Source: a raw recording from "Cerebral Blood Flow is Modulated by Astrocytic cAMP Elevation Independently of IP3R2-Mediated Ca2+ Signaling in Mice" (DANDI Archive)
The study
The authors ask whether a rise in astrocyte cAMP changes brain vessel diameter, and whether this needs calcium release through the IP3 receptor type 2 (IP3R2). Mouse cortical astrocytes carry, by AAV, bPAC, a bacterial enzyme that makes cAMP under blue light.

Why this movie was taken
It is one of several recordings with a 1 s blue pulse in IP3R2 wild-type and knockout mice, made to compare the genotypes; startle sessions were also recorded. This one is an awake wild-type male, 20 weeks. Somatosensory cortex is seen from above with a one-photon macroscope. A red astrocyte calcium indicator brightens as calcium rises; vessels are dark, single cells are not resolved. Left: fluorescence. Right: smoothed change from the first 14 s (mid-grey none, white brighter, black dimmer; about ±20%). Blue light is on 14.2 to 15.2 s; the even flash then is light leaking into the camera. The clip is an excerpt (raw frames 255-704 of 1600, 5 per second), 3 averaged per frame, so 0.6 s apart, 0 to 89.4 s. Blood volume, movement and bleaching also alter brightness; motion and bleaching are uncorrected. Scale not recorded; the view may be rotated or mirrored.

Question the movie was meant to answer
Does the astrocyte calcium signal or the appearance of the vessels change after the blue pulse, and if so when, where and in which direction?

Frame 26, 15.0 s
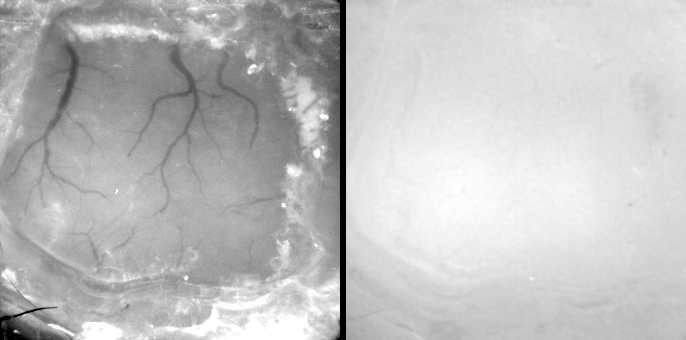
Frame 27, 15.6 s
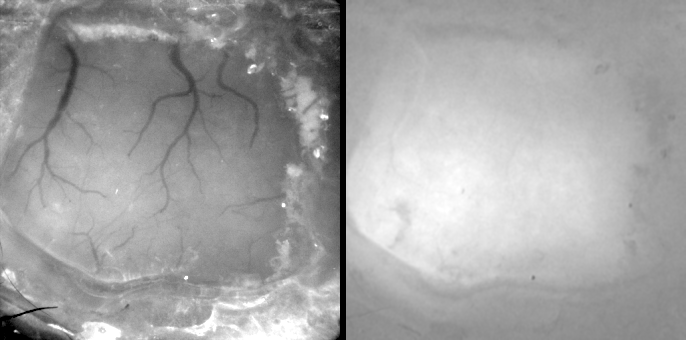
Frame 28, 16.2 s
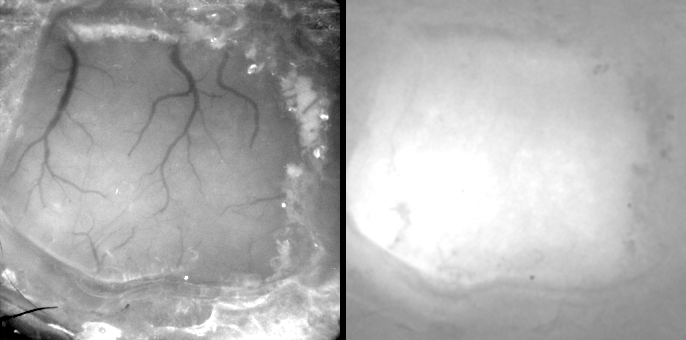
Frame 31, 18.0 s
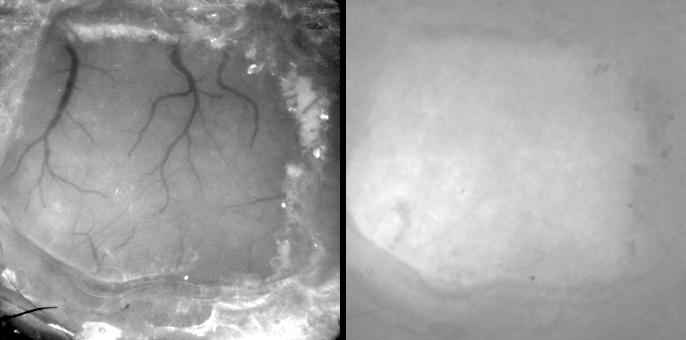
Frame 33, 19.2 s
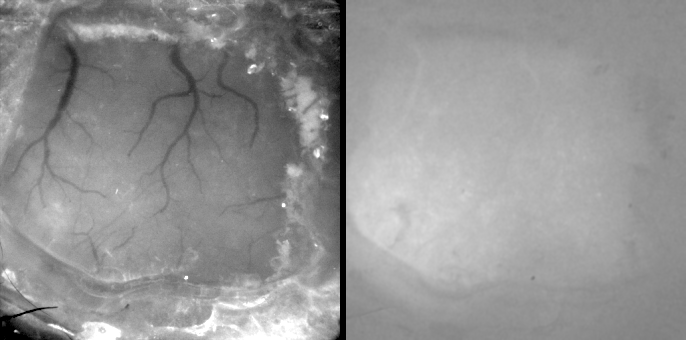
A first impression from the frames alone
Astrocyte signal keeps growing in the dark after the blue pulse, then falls while cAMP should still be high. Seen: with the light off, the cortex is 15 to 18% up at 15.6 s, peaks near 22% at 16.8 s, and has lost about half by about 19.5 s, changing in place without a front. Direct photoactivation or leak should decay from light-off, so growth in the dark favours a cellular response. Established: in other work bPAC activity outlasts a short pulse by seconds. Inference: the fast fall suggests that release adapts (IP3R2 inactivation, store depletion, PKA feedback) instead of following cAMP. A light-evoked noradrenaline surge with the same timing is not excluded.

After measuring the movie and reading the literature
Astrocyte signal keeps rising after blue light ends
In 4 of 5 recordings with a one-second blue flash, the astrocyte signal over the mouse cortex kept brightening in the dark for about a second or more; in the main one it then lost half its height within about 4 seconds of light-off but kept about a third until some 20 seconds after, and no movie here can say what triggers the rise or why it falls.

No movie here lacks bPAC, and none reports cAMP, haemoglobin or noradrenaline. What triggers the rise and why it falls are therefore untested.

The observation itself is sound. In the lower-left cortex, brightness is 18.1% above baseline in the first dark frame, 22.3% at 16.8 s and 10% by 19.8 s. All 99 of 99 cortical blocks grow in the dark and peak within half a second of each other. The growth, 3.7 points, is larger than any other two-frame rise tested in the movie, though later bumps reach 2.95. Four-fifths of the peak is already present when the light is off. The image is still, and the compared frames all follow light-off, so averaging did not make it.

The fall is partial. About 30% of the peak lasts as a bumpy shoulder from 22 to 35 s.

Growth in the dark exceeds each movie's own fluctuations in 4 of 5 pulse recordings; the exception is 77, the same mouse again. Subtracting the view edge leaves 3 of 5. The knockout matters most: its peak, 7.5%, is under half of the 17-18% in 3 of 4 wild-type recordings, yet its growth in the dark matches the main movie. One partly clipped knockout cannot settle this, but the growth is not shown to depend on IP3R2.

Is the signal cellular? In 77 a comparable flash leaves about 3%, against about 17%. A fixed optical effect, such as leak or photoswitching, would not differ so much; up to 3-4.4% of optical signal remains possible. This argument rests on one pair of recordings, and 77 drifted, moved 0.55 pixel and is dimmer.

The trigger may be bPAC: its cAMP-gated current peaks 1.2 s after a flash and halves in 10 s in neurons. It may be arousal by the flash: air puffs raise astrocyte calcium without detectable cAMP change, and arousal waves are IP3-dependent. The startle movie of this mouse decides nothing. I put bPAC as main trigger at about 60%.

Adaptation of release is possible but unsupported. Ordinary decay of a calcium transient suffices, and calcium ending before cAMP is known for noradrenergic drive. The nearest opened paper, PMC10487464, shows calcium outlasting a 1 s blue pulse with a Gq receptor; only the bPAC time course would be new, and the source paper, which could not be found, probably plots it. The drop between two recordings of one mouse is a lead needing recording order and behaviour.

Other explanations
(1) Flash-evoked arousal and noradrenaline, alone or added: about 35%. For: rapid widespread rise; air puffs raise astrocyte calcium without detectable cAMP change; arousal waves are IP3-dependent (abstract); habituation would explain 77. Against: startle movie 78 of the same mouse has no clear surge, weak evidence because startle times are unknown and sampling is 2 s. (2) Photoswitching: occurs in mApple-based sensors, not in jRCaMP1; the indicator is not named in the record. Against for the bulk: 77, and growth in the dark. Not excluded: a part up to 3-4.4%, enough to be all of 77 and up to about half of the knockout signal. (3) Leak: ends with the pulse; view edge in 77 returns to 0 +/- 13 raw units. Rejected for dark frames. (4) Blood volume or photodilation: light dilates naive vessels without astrocyte calcium rise (anaesthetised mice), and added blood should darken tissue; under 10% for the main rise. It may shape the knockout undershoot, and a darkening could hide signal in 77 (fit offset -3.4). (5) Movement: at most 0.11 px in the main movie, but 0.55 px in 77, so the small signal in 77 is unsafe.

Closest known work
Nearest opened: PMC10487464 (overlapping authors): 1 s blue light on astrocyte Opto-alpha1AR raises endfoot calcium; the discussion gives about 30 s. Same kind of pulse and a calcium rise outlasting it; differs in using a Gq receptor and not cAMP. What is left as new here is only the time course with bPAC, probably already in the source. PMC6981284 (opened): noradrenergic fibre stimulation, calcium ends (66 s) while cAMP stays up (118 s); air puffs raise calcium only. Same dissociation; no bPAC. PMC8522238 (opened): bPAC current outlasts a flash; neurons, no calcium. PMC12554215 (opened): DdPAC in cortical astrocytes, potentiation without IP3R2, blood-flow increases; no matching calcium trace in the passages read. PMC10110578 (opened): brief IP3-dependent astrocyte calcium wave on arousal. PMC5290324 (opened): blue light alone does not raise astrocyte calcium. PMC4846379 (opened): photoswitching of red indicators. PMC4298566 (opened): bPAC in sperm, little help.

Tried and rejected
Right-panel values at the peak (clipped). Leak, movement and a travelling front for the main movie. Blood volume was judged only by vessel contrast. Using 77 as a leak template gave 3.6, 6.4, 12.4, 14.9, 15.2% over 14.4-16.8 s, suggesting onset within the pulse, but it assumes equal light in both. Two-exponential fits had undetermined slow parts, so no slow time constant is claimed. The startle movie, meant as a positive control for arousal, showed no event clear of the bone trace and decides nothing. Withdrawn from my first version: that dark growth repeats in 4 of 4 other pulse movies and is weak in the knockout, and that optical effects are bounded at 3%; a check shows 3 of 4, equal growth in the knockout, and a bound of up to 4.4%.
■ ■ ■ ■ ■
▶ **Instructions for the task**: Using the data above, copy exactly the lines from the one containing "Does the astrocyte" to the one containing "Frame 33, 19.2 s", inclusive. Exclude the pictures.

▶ **Answer to this problem**:
Does the astrocyte calcium signal or the appearance of the vessels change after the blue pulse, and if so when, where and in which direction?

Frame 26, 15.0 s
Frame 27, 15.6 s
Frame 28, 16.2 s
Frame 31, 18.0 s
Frame 33, 19.2 s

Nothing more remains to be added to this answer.